Personal information
- Born: 31 October 1905 Durban, Colony of Natal, South Africa
- Died: April 1972 (aged 66)
- Height: 185 cm (6 ft 1 in)
- Weight: 73 kg (161 lb)

Sport
- Sport: Athletics
- Events: 110 m hurdles, decathlon
- Club: University of Cambridge AC Achilles Club

Achievements and titles
- Personal best: 110 mH – 14.6 (1928)

= George Weightman-Smith =

George Collinson Weightman-Smith (31 October 1905 – April 1972) was a South African athlete who competed at the 1928 Summer Olympics.

== Career ==
Weightman-Smith studied at Selwyn College, Cambridge.

Weightman-Smith finished second behind Frederick Gaby in the 120 yards hurdles event at the British 1926 AAA Championships and repeated the feat the following year after finishing second behind Gaby again at the 1927 AAA Championships.

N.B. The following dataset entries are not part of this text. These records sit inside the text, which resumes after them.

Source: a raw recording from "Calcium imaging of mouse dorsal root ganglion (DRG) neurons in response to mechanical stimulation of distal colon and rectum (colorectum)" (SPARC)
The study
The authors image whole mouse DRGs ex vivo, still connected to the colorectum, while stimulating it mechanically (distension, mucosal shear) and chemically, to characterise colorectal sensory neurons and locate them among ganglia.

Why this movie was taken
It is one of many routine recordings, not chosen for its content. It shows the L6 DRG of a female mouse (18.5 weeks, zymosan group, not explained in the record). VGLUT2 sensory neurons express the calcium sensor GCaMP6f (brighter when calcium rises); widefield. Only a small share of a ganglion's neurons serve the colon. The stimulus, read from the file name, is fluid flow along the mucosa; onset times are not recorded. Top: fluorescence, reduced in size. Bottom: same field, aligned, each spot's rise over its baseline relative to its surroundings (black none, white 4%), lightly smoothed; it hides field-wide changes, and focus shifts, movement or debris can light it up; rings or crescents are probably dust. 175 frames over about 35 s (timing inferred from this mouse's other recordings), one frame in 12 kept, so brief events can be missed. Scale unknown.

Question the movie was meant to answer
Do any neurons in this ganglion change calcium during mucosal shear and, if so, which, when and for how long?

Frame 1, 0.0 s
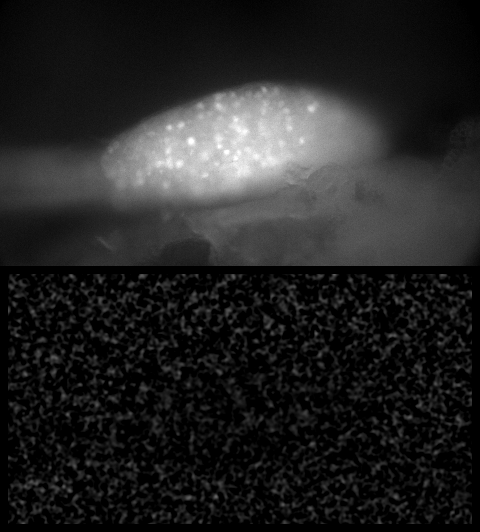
The L6 ganglion holds the cell bodies of sensory neurons, each sending one axon branch out to the body and another into the spinal cord; it tapers at one end into a dim, out-of-focus trunk, probably nerve or root. A minority of these neurons innervate the colorectum. Known from other work, flow along the mucosa can deform their endings and open mechanically gated channels. If the depolarization reaches threshold, spikes travel centrally and also invade the soma, where voltage-gated channels admit calcium and GCaMP6f brightens within a fraction of a second, then fades over about a second or more as calcium is cleared. A soma signal therefore reports firing from a distant ending, and the experiment asks which somata do this during shear.

At this moment no neuron shows a calcium rise: the change map holds only fine grain, no stronger over the ganglion than over the empty bath. Dozens of VGLUT2 somata are resolved as bright spots over a haze from deeper cells, while the opposite end looks smooth, perhaps because its cells lie out of focus or are fewer. Standing brightness mixes sensor level, depth and resting calcium, so the brightest somata are not necessarily active. Whether flow has begun is unknown.

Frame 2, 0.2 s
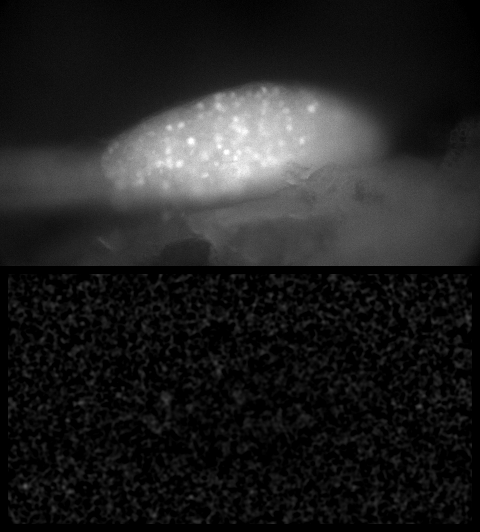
The ganglion remains quiet: no soma shows a calcium rise that can be separated from noise. Two faint patches appear among the neurons toward the trunk end, but they are weak and diffuse, and a comparable speck lies off the ganglion where there are no resolved somata, so they don't count as firing. If spikes were invading those cells, GCaMP6f should brighten further or stay raised over the next few frames, since it decays more slowly than the 0.2 s between them. The overall grain is weaker than before, including over the bath, which points to imaging noise rather than calcium falling in the neurons.

This short silence can't yet distinguish flow that has not started from endings kept below threshold, or from a field with few colorectal neurons in focus. It mainly provides an early resting reference for later responses.

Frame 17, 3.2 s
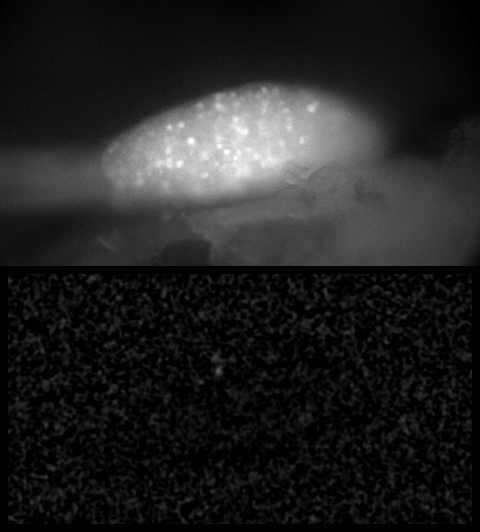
Most of the ganglion is still at rest, but two neighbouring somata near its free edge, about midway along, are now the best candidates for weak activity. A compact patch lies over one of these cells, among the brightest resolved, and a fainter one over the other, at about 1% on the change map. The first cell is raised early on, sinks toward the grain near 1.6 s, is back by about 2.2 s and stays near 1–1.2% since, so this is a waxing and waning signal, not one clean transient. Occasional spikes invading these somata, each adding a little calcium, could produce it. A focus or position shift is less likely, because the somata stay equally sharp and the ganglion holds its position to within a few percent of a soma's width.

The patch toward the trunk end passes the test I set for it: it builds to about 1% by 0.8 s, stays raised for about a second and is gone by about 1.6 s. A few spikes could give that course, so it may have been a weak calcium rise, though still close to noise.

A larger rise confined to one of these cells, with a GCaMP6f-like decay, would favour firing. Even then, without a known flow onset, it couldn't be assigned to shear.

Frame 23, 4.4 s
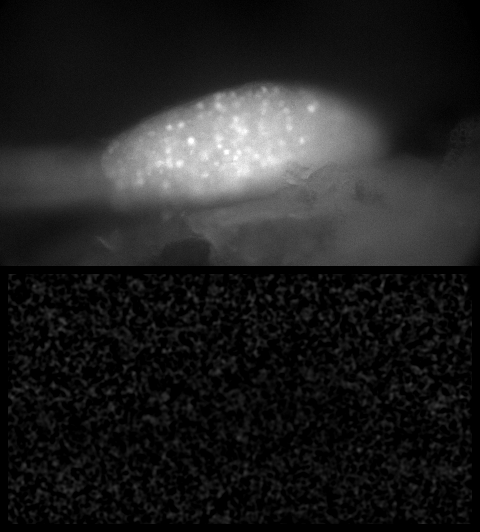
The brighter of the two edge somata loses its calcium signal after about two seconds near 1%, and never develops the larger rise that would have marked clear firing. It peaks at about 1.3% at 3.4 s, holds near 1% to 4.2 s and is down to about 0.7%, nearly in the grain, at 4.4 s, while its neighbour falls back to noise after about 3.4 s.

Such a fall is not much faster than calcium clearance allows: in other DRG recordings the signal after a spike decays with a time constant near 0.7 s, with the slower sensor GCaMP6s (PMC5898788). Spaced spikes that then stop would fit. The ganglion jolts by a few percent of a soma's width at 4.4 s, which may deepen the last step, but the tissue keeps its sharpness and an equally bright neighbouring soma does not wax and wane with it. Weak firing in this one cell is now the better explanation, without being proven.

A second speck appears over a soma near the opposite edge, beside the connective tissue, at about 0.9% around 3.6–3.8 s, and is close to the grain again by 4.2 s. It needs to recur to count. No neuron can yet be called shear-responsive.

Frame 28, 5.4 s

He finished second yet again, this time behind Stanley Lay in the javelin event at the 1928 AAA Championships. Shortly afterwards he represented South Africa at the 1928 Olympic Games in Amsterdam, Netherlands, where he finished 21st in the javelin throw and fifth in the 110 m hurdles, behind the teammate Sid Atkinson who won gold; he failed to complete his decathlon program.